*About this task:*
Your task is to repeat exactly the lines below between the line holding "MBON22 now shows" and the line holding "Frame 28, 27 s", inclusive, and only those.

Dataset records START

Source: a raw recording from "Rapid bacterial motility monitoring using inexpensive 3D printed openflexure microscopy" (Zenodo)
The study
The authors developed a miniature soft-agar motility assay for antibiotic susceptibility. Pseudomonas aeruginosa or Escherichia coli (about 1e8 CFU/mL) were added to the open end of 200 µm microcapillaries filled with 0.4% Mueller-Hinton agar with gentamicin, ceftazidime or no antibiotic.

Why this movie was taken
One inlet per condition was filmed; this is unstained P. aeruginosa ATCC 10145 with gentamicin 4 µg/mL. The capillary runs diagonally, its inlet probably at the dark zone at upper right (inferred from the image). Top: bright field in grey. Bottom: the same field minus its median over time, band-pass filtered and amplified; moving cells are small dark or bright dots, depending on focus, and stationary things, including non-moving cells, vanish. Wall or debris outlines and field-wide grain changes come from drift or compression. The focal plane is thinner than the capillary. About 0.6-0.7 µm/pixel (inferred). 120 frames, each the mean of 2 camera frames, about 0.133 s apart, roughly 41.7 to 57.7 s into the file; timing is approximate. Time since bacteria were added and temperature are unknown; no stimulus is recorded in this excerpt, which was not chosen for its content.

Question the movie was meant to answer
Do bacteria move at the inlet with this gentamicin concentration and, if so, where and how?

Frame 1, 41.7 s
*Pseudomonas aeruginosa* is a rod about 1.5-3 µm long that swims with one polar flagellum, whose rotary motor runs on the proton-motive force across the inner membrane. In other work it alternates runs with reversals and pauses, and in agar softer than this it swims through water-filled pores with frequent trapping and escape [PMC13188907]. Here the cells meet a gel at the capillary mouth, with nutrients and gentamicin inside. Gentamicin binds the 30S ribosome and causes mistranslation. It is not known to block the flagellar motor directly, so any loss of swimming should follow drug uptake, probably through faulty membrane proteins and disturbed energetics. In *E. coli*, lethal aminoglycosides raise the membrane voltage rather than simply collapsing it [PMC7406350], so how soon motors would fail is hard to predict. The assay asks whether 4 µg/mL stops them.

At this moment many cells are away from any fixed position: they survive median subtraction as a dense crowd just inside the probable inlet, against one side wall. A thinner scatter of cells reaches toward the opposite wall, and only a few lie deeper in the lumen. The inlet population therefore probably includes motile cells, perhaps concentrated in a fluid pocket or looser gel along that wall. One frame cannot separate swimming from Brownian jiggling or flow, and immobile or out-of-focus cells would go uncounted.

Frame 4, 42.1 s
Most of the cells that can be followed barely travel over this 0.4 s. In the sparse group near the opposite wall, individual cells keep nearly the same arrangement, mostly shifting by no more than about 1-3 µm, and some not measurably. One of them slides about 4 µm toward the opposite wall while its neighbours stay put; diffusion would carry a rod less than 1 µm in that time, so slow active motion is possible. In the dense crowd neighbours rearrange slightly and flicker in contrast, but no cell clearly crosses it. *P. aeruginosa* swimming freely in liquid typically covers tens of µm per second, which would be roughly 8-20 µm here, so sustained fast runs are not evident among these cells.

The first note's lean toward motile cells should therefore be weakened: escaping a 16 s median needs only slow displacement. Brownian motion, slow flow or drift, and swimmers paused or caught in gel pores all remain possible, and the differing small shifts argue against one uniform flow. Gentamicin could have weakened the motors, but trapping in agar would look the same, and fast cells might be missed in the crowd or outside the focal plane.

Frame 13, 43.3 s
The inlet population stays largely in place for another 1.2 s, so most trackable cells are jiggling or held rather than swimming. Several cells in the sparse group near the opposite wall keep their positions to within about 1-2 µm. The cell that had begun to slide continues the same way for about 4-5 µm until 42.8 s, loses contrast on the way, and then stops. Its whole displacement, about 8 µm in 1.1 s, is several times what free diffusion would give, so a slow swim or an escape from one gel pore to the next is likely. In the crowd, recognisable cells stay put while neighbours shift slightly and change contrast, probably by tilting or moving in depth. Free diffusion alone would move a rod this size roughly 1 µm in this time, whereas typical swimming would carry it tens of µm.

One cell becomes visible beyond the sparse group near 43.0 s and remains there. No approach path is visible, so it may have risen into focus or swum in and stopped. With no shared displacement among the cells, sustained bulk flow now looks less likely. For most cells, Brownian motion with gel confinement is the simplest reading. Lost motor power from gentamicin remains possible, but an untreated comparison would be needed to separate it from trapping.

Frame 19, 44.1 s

Dataset records END
Dataset records START

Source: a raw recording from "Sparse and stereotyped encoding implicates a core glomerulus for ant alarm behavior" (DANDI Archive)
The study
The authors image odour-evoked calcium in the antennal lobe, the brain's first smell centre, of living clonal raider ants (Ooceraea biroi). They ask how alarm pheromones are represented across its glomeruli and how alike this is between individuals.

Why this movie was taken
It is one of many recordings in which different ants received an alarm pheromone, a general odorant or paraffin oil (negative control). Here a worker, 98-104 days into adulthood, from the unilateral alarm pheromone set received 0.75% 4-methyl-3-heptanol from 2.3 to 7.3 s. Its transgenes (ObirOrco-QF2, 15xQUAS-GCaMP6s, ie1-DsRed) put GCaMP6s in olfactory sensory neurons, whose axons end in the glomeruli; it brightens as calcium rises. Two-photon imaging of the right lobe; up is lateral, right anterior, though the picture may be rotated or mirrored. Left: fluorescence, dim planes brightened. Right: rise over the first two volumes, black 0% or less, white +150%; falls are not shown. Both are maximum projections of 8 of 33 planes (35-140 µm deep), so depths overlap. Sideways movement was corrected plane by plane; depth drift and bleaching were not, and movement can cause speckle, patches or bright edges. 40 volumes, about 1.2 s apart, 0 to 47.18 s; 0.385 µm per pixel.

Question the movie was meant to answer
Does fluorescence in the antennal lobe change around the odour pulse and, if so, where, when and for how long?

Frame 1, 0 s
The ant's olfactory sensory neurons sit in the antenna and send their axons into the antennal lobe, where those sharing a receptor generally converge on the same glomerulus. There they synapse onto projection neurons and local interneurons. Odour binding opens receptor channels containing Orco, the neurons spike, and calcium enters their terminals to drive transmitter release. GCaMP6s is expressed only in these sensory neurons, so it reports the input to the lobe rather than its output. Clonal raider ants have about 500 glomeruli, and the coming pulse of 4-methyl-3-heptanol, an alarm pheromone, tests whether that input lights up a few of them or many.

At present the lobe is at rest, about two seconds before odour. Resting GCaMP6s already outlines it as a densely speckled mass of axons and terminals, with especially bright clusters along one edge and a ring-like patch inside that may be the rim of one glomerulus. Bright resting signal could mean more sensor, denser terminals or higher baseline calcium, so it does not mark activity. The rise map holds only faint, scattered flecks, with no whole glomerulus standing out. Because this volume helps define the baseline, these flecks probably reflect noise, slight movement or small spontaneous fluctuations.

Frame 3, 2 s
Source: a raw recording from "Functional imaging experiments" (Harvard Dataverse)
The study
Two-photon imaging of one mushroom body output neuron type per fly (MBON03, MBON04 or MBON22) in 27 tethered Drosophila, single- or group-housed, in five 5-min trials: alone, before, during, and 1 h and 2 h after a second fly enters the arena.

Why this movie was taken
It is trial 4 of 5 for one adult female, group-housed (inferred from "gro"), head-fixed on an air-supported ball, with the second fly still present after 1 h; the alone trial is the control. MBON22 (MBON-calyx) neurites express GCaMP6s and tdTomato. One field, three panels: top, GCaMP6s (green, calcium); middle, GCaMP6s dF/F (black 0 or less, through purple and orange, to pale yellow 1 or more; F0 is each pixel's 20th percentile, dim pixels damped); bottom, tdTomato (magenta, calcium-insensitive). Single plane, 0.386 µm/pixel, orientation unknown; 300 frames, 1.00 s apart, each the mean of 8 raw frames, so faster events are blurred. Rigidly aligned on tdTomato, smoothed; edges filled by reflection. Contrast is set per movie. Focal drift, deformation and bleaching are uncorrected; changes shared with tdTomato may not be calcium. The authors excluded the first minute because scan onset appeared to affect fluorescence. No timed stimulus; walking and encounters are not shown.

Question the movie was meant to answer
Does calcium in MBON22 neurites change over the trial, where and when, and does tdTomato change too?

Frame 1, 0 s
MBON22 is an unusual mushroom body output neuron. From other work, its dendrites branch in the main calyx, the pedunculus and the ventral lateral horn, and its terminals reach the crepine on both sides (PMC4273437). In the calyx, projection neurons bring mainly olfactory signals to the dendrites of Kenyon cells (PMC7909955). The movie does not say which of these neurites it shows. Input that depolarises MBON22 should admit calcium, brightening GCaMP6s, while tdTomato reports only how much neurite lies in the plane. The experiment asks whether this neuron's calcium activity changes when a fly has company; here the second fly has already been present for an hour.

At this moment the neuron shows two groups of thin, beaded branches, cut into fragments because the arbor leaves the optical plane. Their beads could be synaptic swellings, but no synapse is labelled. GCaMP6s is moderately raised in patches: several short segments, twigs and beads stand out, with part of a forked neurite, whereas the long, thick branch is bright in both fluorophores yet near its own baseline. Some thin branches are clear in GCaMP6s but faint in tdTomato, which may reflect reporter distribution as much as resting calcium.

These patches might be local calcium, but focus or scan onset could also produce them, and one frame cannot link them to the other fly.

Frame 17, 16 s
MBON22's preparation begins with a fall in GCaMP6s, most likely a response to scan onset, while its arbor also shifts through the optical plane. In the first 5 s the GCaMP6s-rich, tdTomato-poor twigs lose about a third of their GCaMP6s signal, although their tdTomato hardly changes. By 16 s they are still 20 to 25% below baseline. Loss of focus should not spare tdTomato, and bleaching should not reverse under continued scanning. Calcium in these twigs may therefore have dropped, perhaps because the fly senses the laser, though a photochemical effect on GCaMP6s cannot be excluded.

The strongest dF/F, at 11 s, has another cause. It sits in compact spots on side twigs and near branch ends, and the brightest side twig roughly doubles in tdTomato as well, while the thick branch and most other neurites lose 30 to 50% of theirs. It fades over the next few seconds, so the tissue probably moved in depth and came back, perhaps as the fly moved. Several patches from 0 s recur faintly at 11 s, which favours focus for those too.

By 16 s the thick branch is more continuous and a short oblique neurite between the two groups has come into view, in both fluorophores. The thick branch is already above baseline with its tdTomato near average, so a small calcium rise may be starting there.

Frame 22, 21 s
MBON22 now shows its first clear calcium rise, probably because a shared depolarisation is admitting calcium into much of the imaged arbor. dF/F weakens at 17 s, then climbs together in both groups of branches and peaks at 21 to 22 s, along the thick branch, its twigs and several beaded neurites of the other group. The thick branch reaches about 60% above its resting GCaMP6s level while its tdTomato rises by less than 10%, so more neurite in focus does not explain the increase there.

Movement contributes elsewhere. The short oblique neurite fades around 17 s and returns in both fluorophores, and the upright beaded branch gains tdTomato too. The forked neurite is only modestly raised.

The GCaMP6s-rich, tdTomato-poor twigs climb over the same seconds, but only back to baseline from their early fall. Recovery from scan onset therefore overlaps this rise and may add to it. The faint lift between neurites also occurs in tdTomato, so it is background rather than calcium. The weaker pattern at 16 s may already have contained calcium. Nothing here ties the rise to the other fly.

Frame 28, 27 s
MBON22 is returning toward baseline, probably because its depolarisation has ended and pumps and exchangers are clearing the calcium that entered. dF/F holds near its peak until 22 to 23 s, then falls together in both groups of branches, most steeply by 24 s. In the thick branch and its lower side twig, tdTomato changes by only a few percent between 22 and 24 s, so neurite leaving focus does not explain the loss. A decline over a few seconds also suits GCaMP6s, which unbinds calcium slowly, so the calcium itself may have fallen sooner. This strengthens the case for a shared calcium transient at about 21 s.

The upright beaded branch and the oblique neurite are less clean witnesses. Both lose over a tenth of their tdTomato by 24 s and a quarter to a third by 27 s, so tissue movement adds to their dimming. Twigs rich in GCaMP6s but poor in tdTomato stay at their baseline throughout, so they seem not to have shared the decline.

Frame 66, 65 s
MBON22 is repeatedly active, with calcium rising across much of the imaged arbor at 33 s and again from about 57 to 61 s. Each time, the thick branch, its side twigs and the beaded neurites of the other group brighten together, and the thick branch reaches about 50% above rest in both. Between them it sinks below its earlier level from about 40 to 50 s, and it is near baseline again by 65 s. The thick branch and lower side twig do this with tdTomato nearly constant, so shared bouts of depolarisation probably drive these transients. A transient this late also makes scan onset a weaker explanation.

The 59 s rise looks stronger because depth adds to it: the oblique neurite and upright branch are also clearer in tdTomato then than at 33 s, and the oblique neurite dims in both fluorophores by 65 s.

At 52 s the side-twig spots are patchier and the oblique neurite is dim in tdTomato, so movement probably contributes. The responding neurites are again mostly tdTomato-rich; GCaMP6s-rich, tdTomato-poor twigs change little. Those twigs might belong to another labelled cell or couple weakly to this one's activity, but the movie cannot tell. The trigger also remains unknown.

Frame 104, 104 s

Dataset records END

*Expected answer:*
MBON22 now shows its first clear calcium rise, probably because a shared depolarisation is admitting calcium into much of the imaged arbor. dF/F weakens at 17 s, then climbs together in both groups of branches and peaks at 21 to 22 s, along the thick branch, its twigs and several beaded neurites of the other group. The thick branch reaches about 60% above its resting GCaMP6s level while its tdTomato rises by less than 10%, so more neurite in focus does not explain the increase there.

Movement contributes elsewhere. The short oblique neurite fades around 17 s and returns in both fluorophores, and the upright beaded branch gains tdTomato too. The forked neurite is only modestly raised.

The GCaMP6s-rich, tdTomato-poor twigs climb over the same seconds, but only back to baseline from their early fall. Recovery from scan onset therefore overlaps this rise and may add to it. The faint lift between neurites also occurs in tdTomato, so it is background rather than calcium. The weaker pattern at 16 s may already have contained calcium. Nothing here ties the rise to the other fly.

Frame 28, 27 s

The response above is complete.